_WHAT NEEDS TO BE DONE_
When you reach the line containing "How do the primordium, its" in the entries below, begin reproducing lines exactly, and stop once the line containing "Continued from: Frame 42, 03:25" is done.

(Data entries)

==============================

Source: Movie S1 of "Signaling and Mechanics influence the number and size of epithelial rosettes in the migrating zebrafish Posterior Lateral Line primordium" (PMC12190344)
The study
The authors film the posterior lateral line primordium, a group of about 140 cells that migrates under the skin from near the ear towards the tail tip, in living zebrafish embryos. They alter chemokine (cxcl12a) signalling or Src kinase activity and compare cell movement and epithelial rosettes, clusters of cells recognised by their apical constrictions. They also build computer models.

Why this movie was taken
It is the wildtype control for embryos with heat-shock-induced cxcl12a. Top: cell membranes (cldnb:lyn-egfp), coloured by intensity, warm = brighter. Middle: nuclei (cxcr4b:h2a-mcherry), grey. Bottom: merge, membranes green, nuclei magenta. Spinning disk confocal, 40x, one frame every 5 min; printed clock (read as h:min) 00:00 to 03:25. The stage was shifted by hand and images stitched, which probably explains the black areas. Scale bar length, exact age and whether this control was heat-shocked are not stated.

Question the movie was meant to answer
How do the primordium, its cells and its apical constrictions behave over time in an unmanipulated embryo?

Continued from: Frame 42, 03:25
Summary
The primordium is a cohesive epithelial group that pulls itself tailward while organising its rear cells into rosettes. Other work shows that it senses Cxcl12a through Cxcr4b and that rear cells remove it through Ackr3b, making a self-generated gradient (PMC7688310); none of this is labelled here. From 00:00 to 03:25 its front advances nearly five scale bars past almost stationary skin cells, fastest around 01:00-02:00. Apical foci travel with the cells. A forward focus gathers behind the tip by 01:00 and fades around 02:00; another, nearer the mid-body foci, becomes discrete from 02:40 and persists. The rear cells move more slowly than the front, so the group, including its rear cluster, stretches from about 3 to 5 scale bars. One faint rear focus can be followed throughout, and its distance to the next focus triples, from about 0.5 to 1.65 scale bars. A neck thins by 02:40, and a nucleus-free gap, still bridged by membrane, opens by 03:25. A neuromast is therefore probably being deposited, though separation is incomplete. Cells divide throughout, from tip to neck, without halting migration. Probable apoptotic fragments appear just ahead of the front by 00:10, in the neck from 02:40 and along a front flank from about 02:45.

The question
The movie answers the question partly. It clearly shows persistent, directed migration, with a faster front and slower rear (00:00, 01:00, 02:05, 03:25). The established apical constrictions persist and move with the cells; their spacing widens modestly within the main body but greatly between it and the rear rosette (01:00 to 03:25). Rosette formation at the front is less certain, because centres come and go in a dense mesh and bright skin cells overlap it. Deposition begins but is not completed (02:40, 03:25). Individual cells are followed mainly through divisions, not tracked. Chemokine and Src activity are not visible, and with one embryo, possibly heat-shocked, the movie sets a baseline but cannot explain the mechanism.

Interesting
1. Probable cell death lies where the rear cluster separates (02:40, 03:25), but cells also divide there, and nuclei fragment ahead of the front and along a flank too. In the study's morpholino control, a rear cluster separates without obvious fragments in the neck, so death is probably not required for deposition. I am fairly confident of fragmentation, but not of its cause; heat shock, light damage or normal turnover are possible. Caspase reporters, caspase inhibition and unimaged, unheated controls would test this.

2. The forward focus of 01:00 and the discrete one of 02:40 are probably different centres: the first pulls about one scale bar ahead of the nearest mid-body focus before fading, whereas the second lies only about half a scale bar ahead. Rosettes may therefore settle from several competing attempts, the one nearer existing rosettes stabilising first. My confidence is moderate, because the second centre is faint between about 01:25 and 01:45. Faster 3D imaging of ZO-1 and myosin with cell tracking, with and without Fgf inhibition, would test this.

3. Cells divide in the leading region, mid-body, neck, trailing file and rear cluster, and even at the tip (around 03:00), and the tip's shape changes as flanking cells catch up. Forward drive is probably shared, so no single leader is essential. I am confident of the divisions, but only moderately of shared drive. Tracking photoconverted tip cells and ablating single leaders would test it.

==============================

_WRITTEN RESPONSE_
How do the primordium, its cells and its apical constrictions behave over time in an unmanipulated embryo?

Continued from: Frame 42, 03:25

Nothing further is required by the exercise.